Speeding Up the Process
Especially in emergency and critical care patients, sample-to-result time can be vital (Kollef et al. 2021). There are currently various technical possibilities to obtain information on specific pathogens or resistance mechanisms within a few hours, but the lack of affordable veterinary applications and both logistic and organizational issues may prohibit significant time savings can be achieved (see lecture Advanced Microbiology Techniques: What Are the Possibilities?).
References
1. CLSI. Understanding susceptibility test data as a component of antimicrobial stewardship in veterinary settings. CLSI Report VET09. 1st ed. Wayne, PA: Clinical and Laboratory Standards Institute; 2019.
2. Guardabassi L, Prescott JF. Antimicrobial stewardship in small animal veterinary practice: from theory to practice. Vet Clin North Am Small Anim Pract. 2015;45(2):361–376.

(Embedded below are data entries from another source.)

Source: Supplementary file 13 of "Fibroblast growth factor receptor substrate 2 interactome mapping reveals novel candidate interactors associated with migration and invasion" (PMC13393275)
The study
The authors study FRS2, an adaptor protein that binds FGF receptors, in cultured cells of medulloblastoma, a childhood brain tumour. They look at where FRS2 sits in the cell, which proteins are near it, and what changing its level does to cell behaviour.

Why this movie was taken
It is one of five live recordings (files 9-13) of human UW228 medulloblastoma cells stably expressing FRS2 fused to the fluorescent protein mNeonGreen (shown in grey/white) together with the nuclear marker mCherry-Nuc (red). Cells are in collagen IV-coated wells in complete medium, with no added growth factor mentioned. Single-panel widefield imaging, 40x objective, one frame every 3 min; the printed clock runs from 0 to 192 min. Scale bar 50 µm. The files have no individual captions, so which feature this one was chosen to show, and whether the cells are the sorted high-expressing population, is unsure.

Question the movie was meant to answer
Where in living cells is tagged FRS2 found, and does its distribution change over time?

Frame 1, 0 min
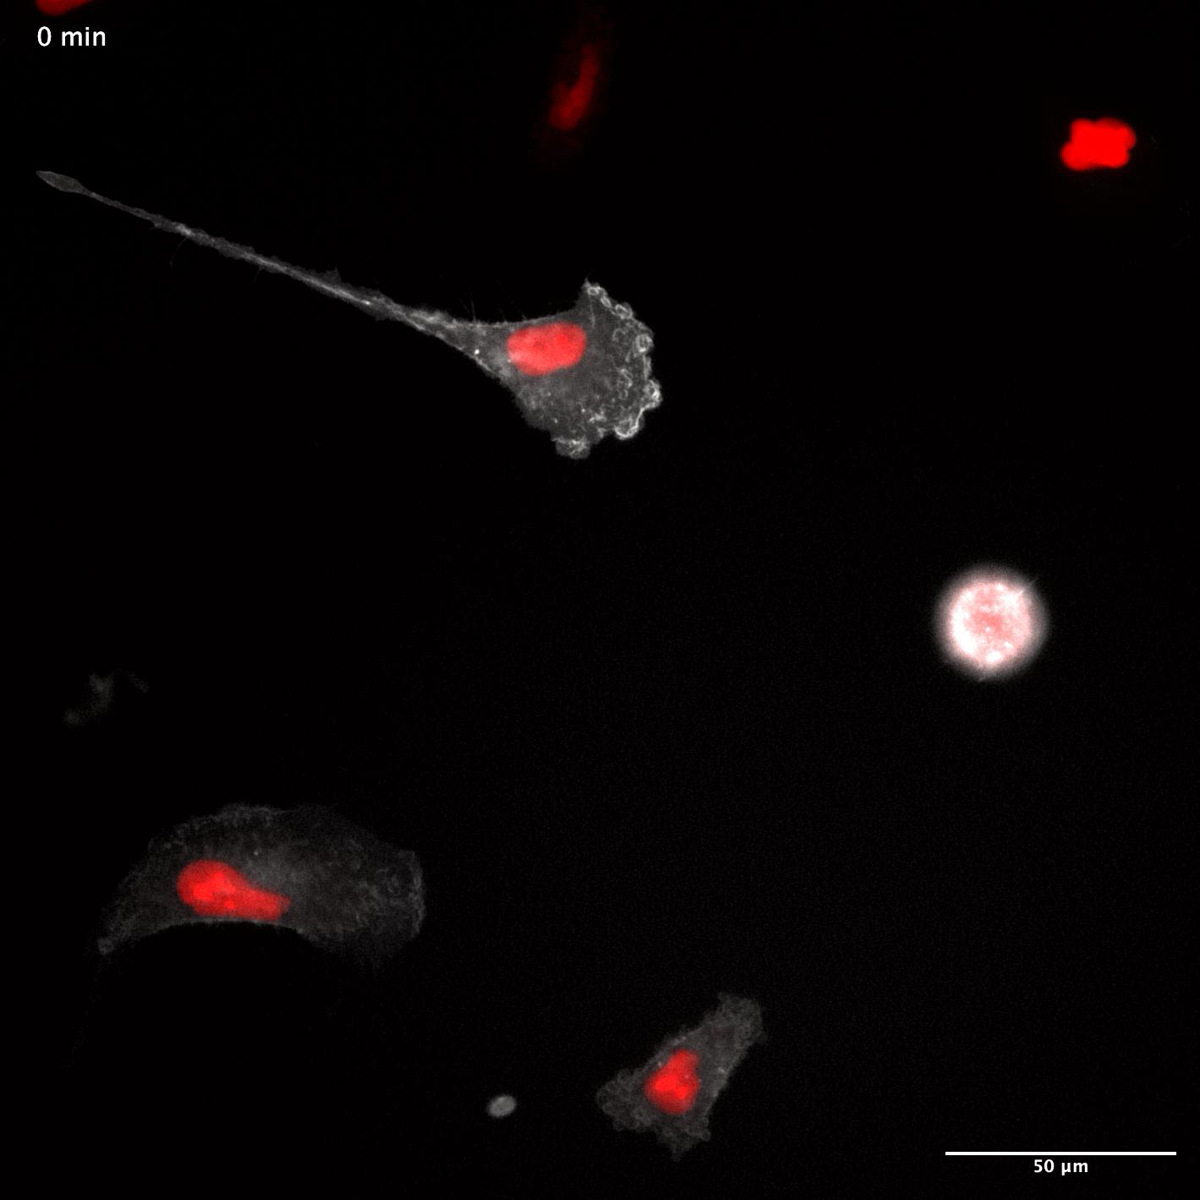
FRS2 is the adaptor that links FGF receptors to the RAS-MAPK pathway. From other work, an N-terminal myristoyl group anchors it to the inner face of membranes, its PTB domain binds the receptor, and its phosphorylated tyrosines recruit GRB2 and SHP2. These UW228 cells crawl on collagen IV with no added growth factor mentioned, so the movie asks where tagged FRS2 sits as the cells move and change shape.

FRS2-mNeonGreen already outlines the cell surface, as expected for a membrane-anchored protein. The most polarised cell carries it along a tail about 100 µm long, on fine lateral filaments, and most strongly in the curled ruffles of its broad, probably leading, edge. Folded membrane stacks more signal in widefield, so this brightness need not mean active recruitment. Small puncta inside the cell may be endocytic vesicles. The crescent-shaped cell and the small spread cell show the same pattern more dimly, and some nuclei have no visible FRS2 around them, so expression varies.

One cell is rounded, with mCherry-Nuc spread through much of its body and a few thin fibres at its edge. It is probably in mitosis with its nuclear envelope open, though a detached or dying cell could look similar; division or respreading would decide.

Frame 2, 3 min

3. Lhermie G, La Ragione RM, Weese JS, Olsen JE, Christensen JP, Guardabassi L. Indications for the use of highest priority critically important antimicrobials in the veterinary sector. J Antimicrob Chemother. 2020;75(7):1671–1680.
4. Kollef MH, Shorr AF, Bassetti M, Timsit JF, Micek ST, Michelson AP, Garnacho-Montero J. Timing of antibiotic therapy in the ICU. Crit Care. 2021;25(1):360.